Notice that Texas appears to be tilted to the right slightly. This occurs because the Central Meridian of the projection used is 96ºW, which would appear as a vertical line in the display if it were shown. Regions to the West of this meridian (most of Texas) appear tilted to the right while those to the East of this meridian appear tilted to the left.
Step 7 / Texas in the Texas Centric Mapping System
In order to present a pleasing map of Texas, and to minimize distortion of distance in State-wide maps, the Texas State GIS Committee, has approved a standard projection of Texas called the Texas Centric Mapping System (see for details.

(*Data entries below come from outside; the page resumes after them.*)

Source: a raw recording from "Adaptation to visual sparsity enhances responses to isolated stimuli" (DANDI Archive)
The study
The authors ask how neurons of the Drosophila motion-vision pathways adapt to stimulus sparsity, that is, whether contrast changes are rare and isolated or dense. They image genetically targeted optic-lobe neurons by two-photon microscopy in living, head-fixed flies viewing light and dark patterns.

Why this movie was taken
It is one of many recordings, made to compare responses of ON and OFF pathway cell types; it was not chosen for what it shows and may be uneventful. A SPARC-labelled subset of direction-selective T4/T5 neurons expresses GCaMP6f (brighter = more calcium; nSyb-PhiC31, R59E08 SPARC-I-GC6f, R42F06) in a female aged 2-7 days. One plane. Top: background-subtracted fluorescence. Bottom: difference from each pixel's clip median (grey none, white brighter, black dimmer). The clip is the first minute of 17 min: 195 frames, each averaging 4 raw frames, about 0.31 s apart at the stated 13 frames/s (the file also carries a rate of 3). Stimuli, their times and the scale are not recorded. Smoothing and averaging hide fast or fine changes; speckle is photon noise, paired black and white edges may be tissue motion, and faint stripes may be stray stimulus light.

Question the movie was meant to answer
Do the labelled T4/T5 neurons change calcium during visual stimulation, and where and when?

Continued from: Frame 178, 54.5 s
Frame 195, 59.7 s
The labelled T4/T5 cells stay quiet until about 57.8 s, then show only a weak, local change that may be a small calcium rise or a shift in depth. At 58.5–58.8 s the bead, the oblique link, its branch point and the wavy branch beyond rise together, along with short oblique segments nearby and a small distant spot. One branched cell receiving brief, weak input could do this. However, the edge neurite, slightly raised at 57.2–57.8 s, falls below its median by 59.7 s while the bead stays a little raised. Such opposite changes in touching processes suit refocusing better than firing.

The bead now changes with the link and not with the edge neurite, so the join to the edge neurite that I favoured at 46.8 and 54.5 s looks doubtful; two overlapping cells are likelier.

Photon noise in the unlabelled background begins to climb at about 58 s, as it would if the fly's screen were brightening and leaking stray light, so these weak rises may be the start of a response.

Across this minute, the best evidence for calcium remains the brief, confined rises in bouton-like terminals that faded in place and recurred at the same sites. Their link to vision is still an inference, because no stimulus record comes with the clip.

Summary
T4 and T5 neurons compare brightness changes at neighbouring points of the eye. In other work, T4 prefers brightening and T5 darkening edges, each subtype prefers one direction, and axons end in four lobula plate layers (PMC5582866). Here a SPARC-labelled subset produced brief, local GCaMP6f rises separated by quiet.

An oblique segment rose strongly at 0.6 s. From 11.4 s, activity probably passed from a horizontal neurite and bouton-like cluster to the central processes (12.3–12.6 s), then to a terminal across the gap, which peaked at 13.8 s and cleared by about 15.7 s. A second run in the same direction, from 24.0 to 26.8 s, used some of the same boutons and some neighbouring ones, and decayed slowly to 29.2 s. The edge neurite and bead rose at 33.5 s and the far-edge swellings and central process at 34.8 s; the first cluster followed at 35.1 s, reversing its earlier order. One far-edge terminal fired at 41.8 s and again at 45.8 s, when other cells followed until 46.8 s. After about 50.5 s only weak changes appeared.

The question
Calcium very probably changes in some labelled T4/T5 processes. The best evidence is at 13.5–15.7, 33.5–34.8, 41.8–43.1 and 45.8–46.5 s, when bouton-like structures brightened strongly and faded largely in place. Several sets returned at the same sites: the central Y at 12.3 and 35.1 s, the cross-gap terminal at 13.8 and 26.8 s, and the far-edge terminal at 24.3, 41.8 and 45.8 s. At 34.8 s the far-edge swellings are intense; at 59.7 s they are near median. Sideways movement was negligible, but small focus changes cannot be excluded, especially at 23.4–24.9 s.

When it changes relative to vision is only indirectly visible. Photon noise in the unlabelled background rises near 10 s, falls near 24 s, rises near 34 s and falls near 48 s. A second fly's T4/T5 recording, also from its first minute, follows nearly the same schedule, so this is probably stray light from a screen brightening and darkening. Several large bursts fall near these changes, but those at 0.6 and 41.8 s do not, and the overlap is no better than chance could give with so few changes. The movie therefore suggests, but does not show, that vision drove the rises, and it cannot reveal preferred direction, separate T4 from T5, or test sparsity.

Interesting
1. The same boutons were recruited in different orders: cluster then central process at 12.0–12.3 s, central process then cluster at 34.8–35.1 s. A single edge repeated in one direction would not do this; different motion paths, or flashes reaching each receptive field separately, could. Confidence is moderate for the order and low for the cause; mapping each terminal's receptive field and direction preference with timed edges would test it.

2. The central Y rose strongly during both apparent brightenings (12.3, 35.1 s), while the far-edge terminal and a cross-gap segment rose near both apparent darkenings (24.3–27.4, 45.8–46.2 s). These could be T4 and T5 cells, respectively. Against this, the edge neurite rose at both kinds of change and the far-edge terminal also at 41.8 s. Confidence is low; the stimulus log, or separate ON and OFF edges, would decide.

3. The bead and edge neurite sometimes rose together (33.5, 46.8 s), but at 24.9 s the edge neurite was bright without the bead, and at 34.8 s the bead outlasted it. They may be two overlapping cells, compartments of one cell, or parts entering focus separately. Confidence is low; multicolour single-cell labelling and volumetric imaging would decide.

There are two variations on this projection, one in Lambert Conformal Conic coordinates and the other in Albers Equal Area coordinates. We’ll use the Albers Equal Area version since that works best for water resources computations that require true earth area to be preserved in map projections. The definition of this projection is:
Datum: North American Datum of 1983 (NAD83)
Ellipsoid: Geodetic Reference System of 1980 (GRS80)
Map units: meters
Central Meridian: 100°W (-100.0000)
Latitude of Origin: 18° N (18.0000)
Standard Parallel 1: 27° 30´ N (27.5000)
Standard Parallel 2: 35° N (35.0000)
False Easting: 1500000
False Northing: 6000000
This means the standard parallels where the cone cuts the earth's surface are located at about 1/6 of the distance from the top and bottom of the State, respectively, and that the origin of the coordinate system (at the intersection of the Central Meridian and the Reference Latitude) is to the South of Texas in the Gulf of Mexico, to which the coordinates (x, y) = (1500000, 6000000) meters is assigned so that the (x, y) coordinates of all locations in the State will be positive.
1. Create a new data frame, copy and paste Latlong and Counties to it from the previous view. Double-click on the data frame name and rename it Texas Centric 35.0. Click on the Coordinate System tab. With the <custom> folder highlighted select the New… button on the right to create a new Projected Coordinate System. Fill out the parameters with the values given above. You also have to select a Geographic Coordinate System to specify the earth datum. Select North American/North American Datum 1983.

2. Click both OKs in the two dialog box and you'll see the map of Texas transformed to a nice upright appearance, the Texas Centric Mapping System. Zoom into the state of Texas.

Step 8 / Texas in Universal Transverse Mercator (UTM) Projection
The Universal Transverse Mercator projection is actually a family of projections, each having in common the fact that they are Transverse Mercator projections produced by folding a horizontal cylinder around the earth. The term transverse arises from the fact that the axis of the cylinder is perpendicular or transverse to the axis of rotation of the earth. In the Universal Transverse Mercator coordinate system, the earth is divided into 60 zones, each 6° of longitude in width, and the Transverse Mercator projection is applied to each zone along its centerline, that is, the cylinder touches the earth's surface along the midline of each zone so that no point in a given zone is more than 3° from the location where earth distance is truly preserved.